Mr Kris Ozar, the Country Director of the CRS, made the call on Friday during the celebration of World Water Day organized by CRS at Tongo in the Talensi District of the Upper East Region.
The celebration, was on the theme: “Leaving no one Behind”, brought together stakeholders in water and sanitation, actors in the educational and health sectors, local authorities as well as traditional leaders.
The Country Director disclosed that about 2.1 billion people globally, did not have access to good drinking water at home and about 700 children under five, died every day whilst globally, from diarrhoea as a result of exposure to unsafe drinking water and poor sanitation.
He said in Ghana, only 27 percent of the people have access to safely managed water supply, adding, “65 percent of schools have access to limited water services while 35 percent of schools have no access to water services at all.”

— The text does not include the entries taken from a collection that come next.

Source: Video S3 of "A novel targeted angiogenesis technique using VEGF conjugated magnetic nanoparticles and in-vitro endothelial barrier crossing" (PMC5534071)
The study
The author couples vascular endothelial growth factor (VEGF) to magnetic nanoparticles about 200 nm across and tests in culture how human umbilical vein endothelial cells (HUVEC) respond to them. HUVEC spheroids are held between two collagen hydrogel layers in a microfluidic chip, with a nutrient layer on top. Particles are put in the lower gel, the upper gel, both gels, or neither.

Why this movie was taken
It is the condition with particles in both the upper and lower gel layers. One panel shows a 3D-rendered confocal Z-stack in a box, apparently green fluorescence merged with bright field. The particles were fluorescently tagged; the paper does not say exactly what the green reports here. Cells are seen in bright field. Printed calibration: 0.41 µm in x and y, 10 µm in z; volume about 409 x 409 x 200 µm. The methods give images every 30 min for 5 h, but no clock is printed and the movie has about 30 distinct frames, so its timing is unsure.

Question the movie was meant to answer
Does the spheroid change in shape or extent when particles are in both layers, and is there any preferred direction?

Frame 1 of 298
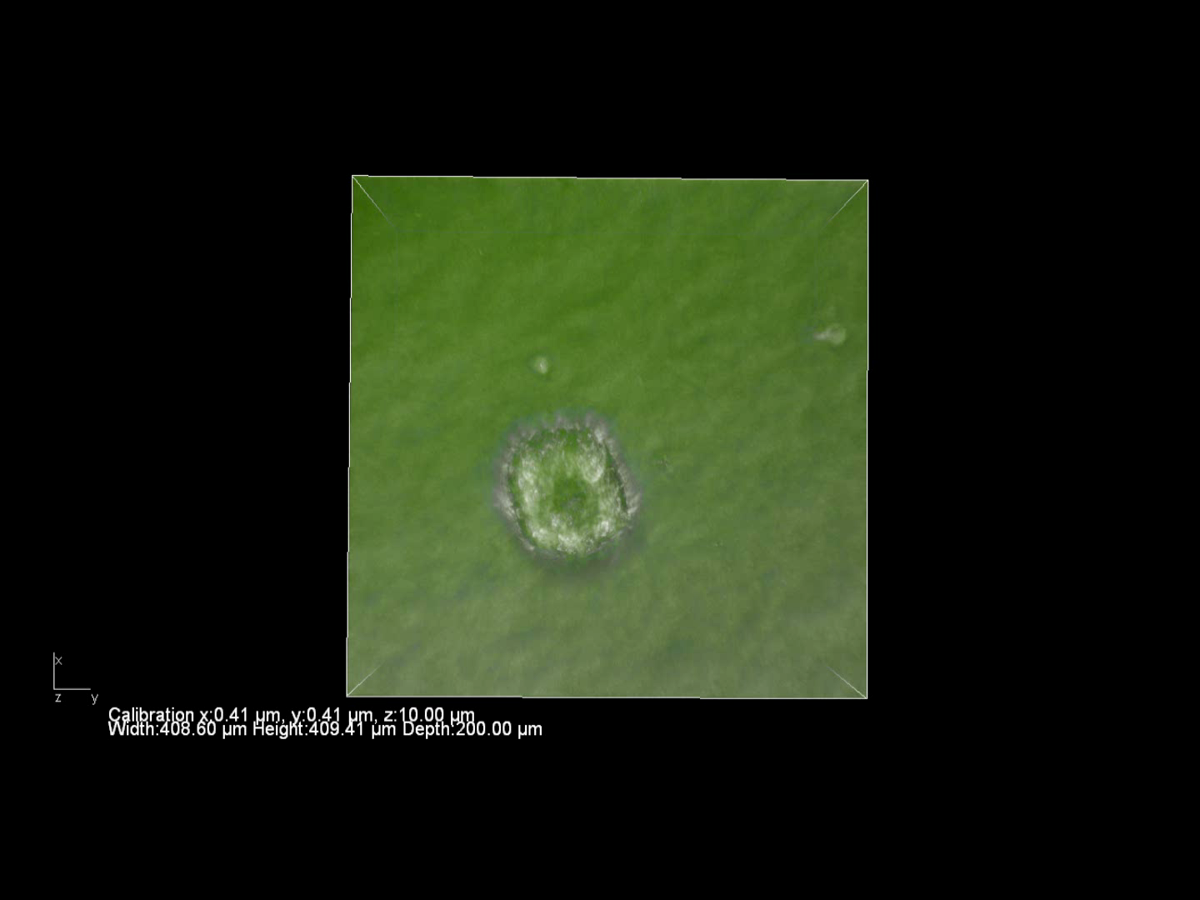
The endothelial cells here form a compact HUVEC spheroid, held together by cell-cell adhesions and sandwiched between two collagen gels carrying VEGF-coupled particles. From other work, VEGF activates VEGFR2 on endothelial cells. Some cells then become tip cells, which extend filopodia, pull on and degrade collagen, and lead stalk cells outward, while Dll4-Notch signalling restrains their neighbours. VEGF held on a particle can signal for longer than soluble VEGF and acts close to where it sits. With particles above and below, the spheroid should meet ligand from both sides, so the test is whether it spreads, sprouts or changes shape, and whether any direction is favoured.

At the start the spheroid is a single, slightly squared mass roughly 110–120 µm across, with no long sprout entering the gel. The short fringe around its margin could be protruding surface cells, but projecting the bright-field stack could also produce it. The pale ring inside it, around a darker centre, does not establish a lumen. Two small bodies lie apart from it, probably stray cells or fragments. Diffuse fluorescence fills the gel, as dispersed particles might, but individual 200 nm particles are not resolved and background could contribute. This near-axial view says little about vertical extension.

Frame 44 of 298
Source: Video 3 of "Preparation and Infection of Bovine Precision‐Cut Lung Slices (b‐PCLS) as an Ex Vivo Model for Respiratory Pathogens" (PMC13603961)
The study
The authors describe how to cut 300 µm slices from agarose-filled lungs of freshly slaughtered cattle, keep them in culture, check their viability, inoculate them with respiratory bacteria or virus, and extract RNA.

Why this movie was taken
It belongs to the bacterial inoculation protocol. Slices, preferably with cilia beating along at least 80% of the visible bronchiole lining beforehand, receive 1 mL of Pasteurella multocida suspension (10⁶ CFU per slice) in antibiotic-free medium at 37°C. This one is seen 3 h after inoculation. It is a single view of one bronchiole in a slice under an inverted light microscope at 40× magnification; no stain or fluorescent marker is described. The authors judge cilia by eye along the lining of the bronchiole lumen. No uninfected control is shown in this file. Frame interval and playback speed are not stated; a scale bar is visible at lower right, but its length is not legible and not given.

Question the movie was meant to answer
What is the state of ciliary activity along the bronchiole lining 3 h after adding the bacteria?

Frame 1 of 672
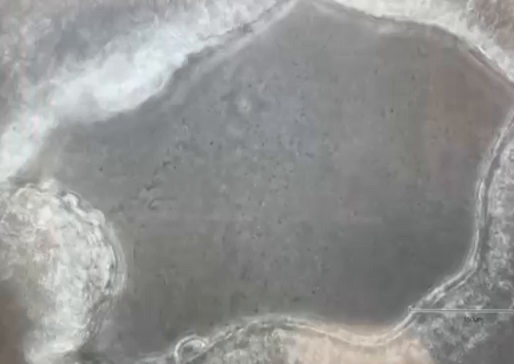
This bronchiole, cut across in a living slice of cattle lung, is lined by an epithelium that normally mixes ciliated cells with secretory cells such as club cells. In healthy airways, dynein motors spend ATP to slide the microtubules in each cilium, and neighbouring cilia beat several times a second in coordinated waves that carry mucus and trapped microbes toward the throat. The slice keeps this epithelium on its native wall but without blood flow, so no new leukocytes can be recruited. The experiment asks whether that clearance machinery still runs after 3 h with *Pasteurella multocida*, a non-motile bacterium whose endotoxin and other products could harm epithelial cells.

At this moment the airway keeps its architecture: the lumen is open, and a mostly continuous epithelial border follows the wall, with no large denuded stretch evident where it is in focus. On one side the wall bulges inward as a cobbled fold, probably rounded cell apices, edged by a thin paler rim that could be a ciliary fringe. The specks in the lumen may be shed cell fragments, mucus or bacterial clumps; unstained, they cannot be identified. Beating cannot be judged from one still, so ciliary function remains open, as does any bacterial effect without an uninfected control.

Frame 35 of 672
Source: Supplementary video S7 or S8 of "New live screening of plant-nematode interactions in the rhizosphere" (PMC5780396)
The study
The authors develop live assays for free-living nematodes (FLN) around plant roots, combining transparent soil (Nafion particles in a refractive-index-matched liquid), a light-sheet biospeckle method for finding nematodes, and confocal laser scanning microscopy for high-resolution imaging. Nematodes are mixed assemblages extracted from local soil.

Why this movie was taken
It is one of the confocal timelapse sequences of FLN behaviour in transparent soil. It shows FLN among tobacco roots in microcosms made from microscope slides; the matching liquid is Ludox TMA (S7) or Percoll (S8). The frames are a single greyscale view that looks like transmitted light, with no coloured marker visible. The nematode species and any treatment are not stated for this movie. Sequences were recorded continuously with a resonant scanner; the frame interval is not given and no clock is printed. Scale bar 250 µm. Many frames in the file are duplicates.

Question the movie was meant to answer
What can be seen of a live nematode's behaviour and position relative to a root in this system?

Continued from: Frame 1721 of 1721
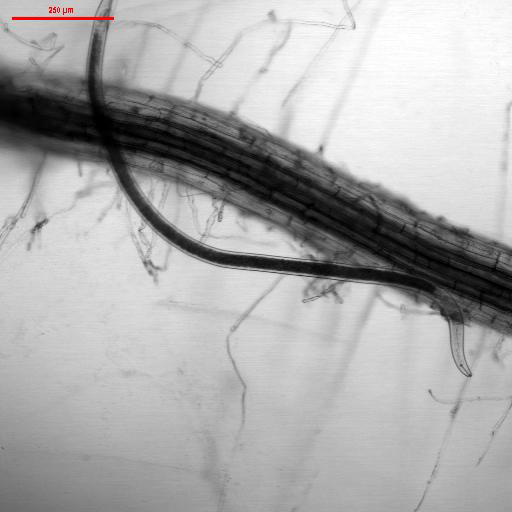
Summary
A tobacco root provides a firm surface fringed with flexible root hairs, and a free-living nematode roughly 1.5 mm long moves among them. The animal probably bends by contracting opposing muscles in sequence against its pressurised body cavity. Its clear front, about 220 µm long, repeatedly searches and starts new bends, which pass toward the tail. A dark rod about 30 µm long in the tip, with a rounded base, is probably a stylet and marks this end as the head.

No clock is given, so times are frame numbers. Early bends (1–297) gave little advance, while the head swept over the root and then swung off it. The animal then gained ground (513–809). It next swung its head nearly across the root, along the stele and back, with little body progress (809–1277), then turned its head into the liquid (1289) and gained ground again along the flank (1289–1573). Deep bends followed (1589–1661), and finally the head turned out of the root margin (1697–1721).

From first to last frame, the gut boundary moved about 0.5 mm, and roughly that much extra body came to lie ahead of the root crossing, so the animal really slid forward as well as reshaping its loop. Hairs bent as the body passed, while the root stayed visibly intact.

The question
The movie answers the question partly. It clearly shows the nematode's undulation, head searching and projected position on and beside the root. Frame 513 shows the clear front meeting the hair bases, 809 and 893 the head lying across the root, 1277 the trunk overlapping the root with the tapered tail in view, and 1573 a deep bend behind a nearly still tip. Frame 1721 shows the front free again and farther along the root.

Hair displacement supports contact, notably at 293–513 and 1453. The head can be traced faintly over the cell files for most of each overlap, and its intact front emerges at 297, 1289 and 1697, which makes entry unlikely. Its depth relative to the root is unresolved. A stylet-like rod is visible, even where the tip meets a root hair before frame 513, but no clear thrust, feeding or entry is seen. Species and speed cannot be determined.

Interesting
1. Real progress comes in two main bouts, about 180 µm between 513 and 809 and about 160 µm between 1289 and 1573, and in both the trunk spends much of the time lying alongside the root. While the body loops over the root (809–1277), similar waves bring little gain. The flank may give better purchase. I am sure of the difference but not its cause, with only two bouts. Three-dimensional tracking with and without roots, or with inert fibres, would test this.

2. Some root hairs stay kinked after the nematode passes; straight hairs on the root's far side were bent as its rear swept by between 189 and 293, and kept that shape to 1721. Hairs may be dead, lastingly deformed or snagged on neighbours. The timing makes the animal the likely cause, but why the shape persists is not shown. Viability dyes, imaging of cytoplasmic streaming and bending with a microneedle could separate these.

3. The stylet-like rod suggests an animal that could pierce cells. Plant-parasitic nematodes need a stylet to feed (PMC5697168), but some fungal feeders and predators have one too. The strongly opaque gut could reflect lipid stores or recent food. I am confident of the head-tail assignment but not of the diet. Faster, higher-magnification imaging of the mouthparts, lipid staining, labelled prey or microbes, and DNA barcoding of the recovered animal would test diet and identity.

Mr Ozar explained that, to help solve the issue of access to safe water supply and achieve the SDGs, particularly goal six, which puts emphasis on access to good drinking water and sanitation for all by 2030, CRS in partnership with local government authorities was implementing a three-year water and sanitation project in two selected districts including the Talensi District and the West Mamprusi Municipal in the North East Region.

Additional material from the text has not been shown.